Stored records
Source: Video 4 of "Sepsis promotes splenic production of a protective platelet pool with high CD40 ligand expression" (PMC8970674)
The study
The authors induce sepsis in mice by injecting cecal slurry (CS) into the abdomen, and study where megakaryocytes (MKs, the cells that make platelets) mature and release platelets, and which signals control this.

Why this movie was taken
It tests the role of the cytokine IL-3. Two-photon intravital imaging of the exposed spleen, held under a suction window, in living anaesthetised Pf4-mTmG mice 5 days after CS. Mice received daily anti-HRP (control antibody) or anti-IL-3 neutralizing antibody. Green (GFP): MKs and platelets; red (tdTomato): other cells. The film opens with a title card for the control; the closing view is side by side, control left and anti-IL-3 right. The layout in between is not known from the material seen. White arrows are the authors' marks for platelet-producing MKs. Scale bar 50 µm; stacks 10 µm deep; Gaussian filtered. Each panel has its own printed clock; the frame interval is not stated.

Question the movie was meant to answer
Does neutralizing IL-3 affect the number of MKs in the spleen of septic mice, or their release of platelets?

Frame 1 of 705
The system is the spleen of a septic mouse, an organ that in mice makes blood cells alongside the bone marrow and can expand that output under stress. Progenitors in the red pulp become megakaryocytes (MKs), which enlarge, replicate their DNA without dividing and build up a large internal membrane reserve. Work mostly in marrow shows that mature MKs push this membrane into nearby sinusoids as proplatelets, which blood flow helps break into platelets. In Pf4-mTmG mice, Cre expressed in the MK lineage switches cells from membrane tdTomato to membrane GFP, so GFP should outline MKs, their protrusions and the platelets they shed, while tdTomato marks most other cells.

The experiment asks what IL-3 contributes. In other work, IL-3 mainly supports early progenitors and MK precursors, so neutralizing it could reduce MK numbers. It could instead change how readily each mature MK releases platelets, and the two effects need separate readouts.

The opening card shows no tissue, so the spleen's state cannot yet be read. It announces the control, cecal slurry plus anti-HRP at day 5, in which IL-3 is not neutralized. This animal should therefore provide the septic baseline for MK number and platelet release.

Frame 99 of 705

_TASK OBJECTIVE_
Retype the data in full, and keep every line identical to the original.

_REPLY TO THE EXERCISE_
Source: Video 4 of "Sepsis promotes splenic production of a protective platelet pool with high CD40 ligand expression" (PMC8970674)
The study
The authors induce sepsis in mice by injecting cecal slurry (CS) into the abdomen, and study where megakaryocytes (MKs, the cells that make platelets) mature and release platelets, and which signals control this.

Why this movie was taken
It tests the role of the cytokine IL-3. Two-photon intravital imaging of the exposed spleen, held under a suction window, in living anaesthetised Pf4-mTmG mice 5 days after CS. Mice received daily anti-HRP (control antibody) or anti-IL-3 neutralizing antibody. Green (GFP): MKs and platelets; red (tdTomato): other cells. The film opens with a title card for the control; the closing view is side by side, control left and anti-IL-3 right. The layout in between is not known from the material seen. White arrows are the authors' marks for platelet-producing MKs. Scale bar 50 µm; stacks 10 µm deep; Gaussian filtered. Each panel has its own printed clock; the frame interval is not stated.

Question the movie was meant to answer
Does neutralizing IL-3 affect the number of MKs in the spleen of septic mice, or their release of platelets?

Frame 1 of 705
The system is the spleen of a septic mouse, an organ that in mice makes blood cells alongside the bone marrow and can expand that output under stress. Progenitors in the red pulp become megakaryocytes (MKs), which enlarge, replicate their DNA without dividing and build up a large internal membrane reserve. Work mostly in marrow shows that mature MKs push this membrane into nearby sinusoids as proplatelets, which blood flow helps break into platelets. In Pf4-mTmG mice, Cre expressed in the MK lineage switches cells from membrane tdTomato to membrane GFP, so GFP should outline MKs, their protrusions and the platelets they shed, while tdTomato marks most other cells.

The experiment asks what IL-3 contributes. In other work, IL-3 mainly supports early progenitors and MK precursors, so neutralizing it could reduce MK numbers. It could instead change how readily each mature MK releases platelets, and the two effects need separate readouts.

The opening card shows no tissue, so the spleen's state cannot yet be read. It announces the control, cecal slurry plus anti-HRP at day 5, in which IL-3 is not neutralized. This animal should therefore provide the septic baseline for MK number and platelet release.

Frame 99 of 705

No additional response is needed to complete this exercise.